According to Gabriel Renaud, bacteria and viruses are not just part of our history and prehistory but have been instrumental in shaping it. This applies to the bacteria and viruses that coexist peacefully with us but also to pathogenic bacteria and viruses.
We have not been in contact with some of these pathogenic bacteria and viruses for thousands of years, and that means we have no defence against them if they re-emerge one day. The obvious question is whether this can happen. The answer is yes, and that puts climate change back in focus.
For example, under the permafrost in northern Siberia are grasses, bacteria and viruses that have not seen the light of day for 30,000 years. They just lie there waiting.

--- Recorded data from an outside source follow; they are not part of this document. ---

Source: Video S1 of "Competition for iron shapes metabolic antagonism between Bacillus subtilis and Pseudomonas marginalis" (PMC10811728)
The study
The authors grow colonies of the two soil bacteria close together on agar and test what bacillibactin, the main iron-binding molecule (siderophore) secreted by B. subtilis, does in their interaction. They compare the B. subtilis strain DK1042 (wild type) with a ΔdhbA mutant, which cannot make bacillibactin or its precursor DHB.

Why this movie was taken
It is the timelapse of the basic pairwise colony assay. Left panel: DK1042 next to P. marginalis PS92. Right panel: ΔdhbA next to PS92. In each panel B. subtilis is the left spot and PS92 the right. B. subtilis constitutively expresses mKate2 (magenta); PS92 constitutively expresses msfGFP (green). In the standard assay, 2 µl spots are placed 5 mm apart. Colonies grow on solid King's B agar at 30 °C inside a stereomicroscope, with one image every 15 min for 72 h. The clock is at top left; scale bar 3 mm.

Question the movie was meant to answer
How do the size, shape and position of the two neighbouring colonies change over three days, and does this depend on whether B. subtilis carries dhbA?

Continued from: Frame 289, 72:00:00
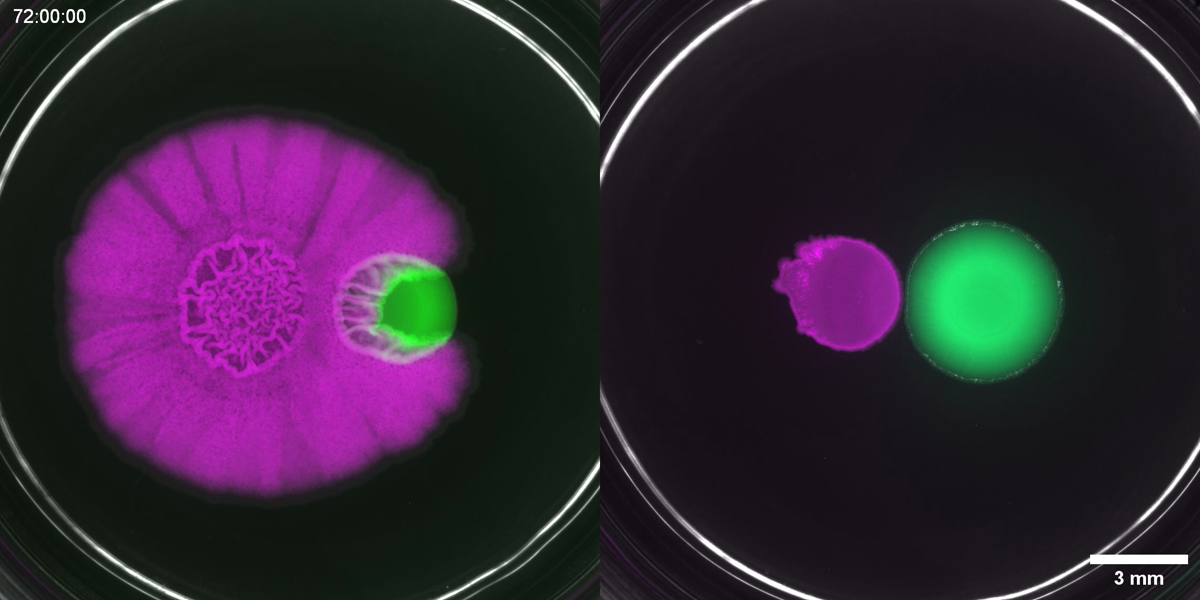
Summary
Two bacterial colonies compete through diffusible molecules and then, beside wild type, by contact. Bacillibactin and pyoverdine are known iron chelators, but iron is not measured here. After a thin early phase, the reporters emerged between about 05:00 and 06:30, no later in ΔdhbA than in wild type. Wild-type *B. subtilis* sent out a sparse fringe from 12:15, which met PS92 by about 15:15–16:45, and the dense mKate2 front followed at 21:15–22:45. Its core wrinkled from 24:15, probably through matrix-dependent buckling, and its periphery kept spreading, from about 3.7 mm (09:15) to 11.5 mm (72:00). From about 33:15 mKate2 entered PS92's contact margin as msfGFP fell there, behind a retreating msfGFP-bright ridge. PS92's msfGFP-rich area peaked near 10 mm² at 33–35 h and fell to about 5.2 mm²; its free edge stalled by about 54 h, and wild type enclosed it on three sides by 72 h.

ΔdhbA stayed small. Its PS92-facing edge hardly moved after 09:15, and far-side lobes grew mainly at 27–36 h, then stalled. PS92 beside it expanded almost evenly from 2.3 to 4.8 mm, closing the gap to under 0.1 mm without visible mixing.

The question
The movie answers the descriptive part clearly. Wild type grew large, wrinkled and enveloping, and reduced PS92 from a disc to a remnant about 2.7 mm across its flanks, with *B. subtilis* occupying ground inside PS92's old border. Beside ΔdhbA, PS92 remained round and doubled in diameter while the mutant stayed small, flat and lobed. Frames at 09:15, 36:15, 54:15 and 72:00 show this divergence.

Dependence on dhbA is supported only partly. There is one pair per strain, the wild-type pair's drops settled wider and left about 1.1 mm of bare agar against 1.6 mm, and no colonies grown alone, complemented strain or iron supplementation are shown. Bacillibactin or DHB loss, direct iron starvation and wild type's sheer size cannot be separated. In pellicles on another medium, blocking DHB synthesis crippled the biofilm whereas blocking only the last step to bacillibactin did not (PMC6697725), so a ΔdhbF pair would be informative.

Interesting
1. PS92's contact zone filled with mKate2 until it neared the level of the surrounding colony, while weak msfGFP persisted in pale strands inside the old border (36:15–72:00). *B. subtilis* therefore invaded or overgrew PS92 in place; a msfGFP-bright ridge ahead of it suggests that some PS92 cells were packed together. Wild-type B. subtilis similarly invaded *B. simplex* colonies using motile cells and toxins (PMC5515258). I am confident of the invasion, not of killing or of which species lies on top. Confocal sections, viability dye and colony counts from the band would test this.

2. ΔdhbA grew lobes only away from PS92, then stalled, while mKate2 in its PS92-facing part rose. PS92 may withhold iron by pyoverdine, with local relief on the far side; faster-growing variants are an alternative. The asymmetry is clear, but the cause is uncertain. Mutants grown alone, a pyoverdine-deficient PS92, and restreaking and sequencing lobe cells would distinguish these.

3. PS92's free edge stalled beside wild type while facing open agar, although PS92 of equal age kept spreading beside ΔdhbA. This suggests long-range iron or nutrient depletion, or an inhibitor. I am moderately sure that the neighbour matters. Local iron or nutrient addition and a PS92 iron-starvation reporter could test it.

Now the ice has begun to thaw, and bacteria and viruses have begun to re-emerge like prehistoric zombies rising from an icy tomb. Russian reindeer breeders have had to cull entire herds because they have been infected with the very lethal anthrax bacterium.
Researchers think that anthrax has re-emerged from its slumber after being dormant in a permanently frozen state for virtually the whole time that people have lived outside Africa. Now it is re-emerging in a world that has no protection at all against it.
“When you think about COVID-19 and how a tiny fragment of DNA can ruin global economies, we should be very interested in determining what lies hidden under the ice in various parts of the world. The bacteria and viruses are now waking up, and there is no guarantee that plants, animals or humans can defend against them. This is a very dangerous cocktail,” says Gabriel Renaud.
Developing algorithms to identify what is under the ice
Part of Gabriel Renaud’s research involves developing algorithms that can process the enormous quantity of genetic data that can be extracted from ice core samples from the Russian permafrost.
If the bacteria resemble some that we already know, he can use them as references and reconstruct complete bacteria and virus genomes.
If they are unlike anything we know, his algorithms must be adapted to build the genomes from scratch.
Regardless of which method this involves, the aim is to discover the properties of bacterial genomes, because only then can we find out how potentially infectious they are and how dangerous they can be.
“We want to discover what these bacteria and viruses are capable of, because it’s not a question of whether they will thaw but when,” concludes Gabriel Renaud.